EXERCISE INPUTS -
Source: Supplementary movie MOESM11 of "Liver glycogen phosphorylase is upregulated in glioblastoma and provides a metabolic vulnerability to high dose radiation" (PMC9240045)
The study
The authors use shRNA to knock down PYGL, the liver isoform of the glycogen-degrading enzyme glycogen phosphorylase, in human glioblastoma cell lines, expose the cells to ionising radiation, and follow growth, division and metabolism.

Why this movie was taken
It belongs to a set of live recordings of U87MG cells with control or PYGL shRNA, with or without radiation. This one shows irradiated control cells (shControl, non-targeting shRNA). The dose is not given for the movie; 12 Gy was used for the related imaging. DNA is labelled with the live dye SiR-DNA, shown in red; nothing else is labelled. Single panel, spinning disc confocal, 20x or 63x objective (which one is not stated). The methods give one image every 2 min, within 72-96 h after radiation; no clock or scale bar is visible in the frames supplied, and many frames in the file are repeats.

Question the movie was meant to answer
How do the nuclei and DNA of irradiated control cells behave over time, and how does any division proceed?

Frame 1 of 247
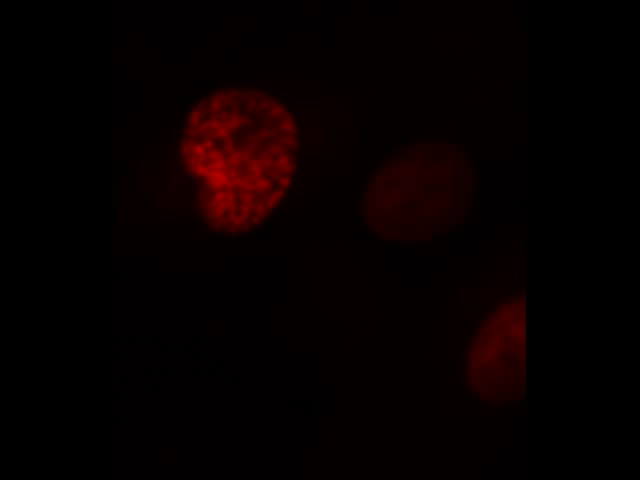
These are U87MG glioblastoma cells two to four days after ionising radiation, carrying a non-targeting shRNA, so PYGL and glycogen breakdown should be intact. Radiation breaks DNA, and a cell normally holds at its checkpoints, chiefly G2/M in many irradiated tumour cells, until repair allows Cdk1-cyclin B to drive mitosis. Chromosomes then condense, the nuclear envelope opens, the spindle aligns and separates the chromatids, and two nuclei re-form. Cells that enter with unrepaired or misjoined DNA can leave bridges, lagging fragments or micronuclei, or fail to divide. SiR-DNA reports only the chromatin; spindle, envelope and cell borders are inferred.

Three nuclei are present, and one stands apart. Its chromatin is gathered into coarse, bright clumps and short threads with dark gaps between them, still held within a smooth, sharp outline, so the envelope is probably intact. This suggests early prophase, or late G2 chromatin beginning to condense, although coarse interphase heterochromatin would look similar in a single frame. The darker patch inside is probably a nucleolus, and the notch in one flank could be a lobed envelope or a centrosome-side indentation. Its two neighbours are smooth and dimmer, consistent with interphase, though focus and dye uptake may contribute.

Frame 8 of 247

TASK - Reproduce the listing exactly, images omitted.

COMPLETED TASK -
Source: Supplementary movie MOESM11 of "Liver glycogen phosphorylase is upregulated in glioblastoma and provides a metabolic vulnerability to high dose radiation" (PMC9240045)
The study
The authors use shRNA to knock down PYGL, the liver isoform of the glycogen-degrading enzyme glycogen phosphorylase, in human glioblastoma cell lines, expose the cells to ionising radiation, and follow growth, division and metabolism.

Why this movie was taken
It belongs to a set of live recordings of U87MG cells with control or PYGL shRNA, with or without radiation. This one shows irradiated control cells (shControl, non-targeting shRNA). The dose is not given for the movie; 12 Gy was used for the related imaging. DNA is labelled with the live dye SiR-DNA, shown in red; nothing else is labelled. Single panel, spinning disc confocal, 20x or 63x objective (which one is not stated). The methods give one image every 2 min, within 72-96 h after radiation; no clock or scale bar is visible in the frames supplied, and many frames in the file are repeats.

Question the movie was meant to answer
How do the nuclei and DNA of irradiated control cells behave over time, and how does any division proceed?

Frame 1 of 247
These are U87MG glioblastoma cells two to four days after ionising radiation, carrying a non-targeting shRNA, so PYGL and glycogen breakdown should be intact. Radiation breaks DNA, and a cell normally holds at its checkpoints, chiefly G2/M in many irradiated tumour cells, until repair allows Cdk1-cyclin B to drive mitosis. Chromosomes then condense, the nuclear envelope opens, the spindle aligns and separates the chromatids, and two nuclei re-form. Cells that enter with unrepaired or misjoined DNA can leave bridges, lagging fragments or micronuclei, or fail to divide. SiR-DNA reports only the chromatin; spindle, envelope and cell borders are inferred.

Three nuclei are present, and one stands apart. Its chromatin is gathered into coarse, bright clumps and short threads with dark gaps between them, still held within a smooth, sharp outline, so the envelope is probably intact. This suggests early prophase, or late G2 chromatin beginning to condense, although coarse interphase heterochromatin would look similar in a single frame. The darker patch inside is probably a nucleolus, and the notch in one flank could be a lobed envelope or a centrosome-side indentation. Its two neighbours are smooth and dimmer, consistent with interphase, though focus and dye uptake may contribute.

Frame 8 of 247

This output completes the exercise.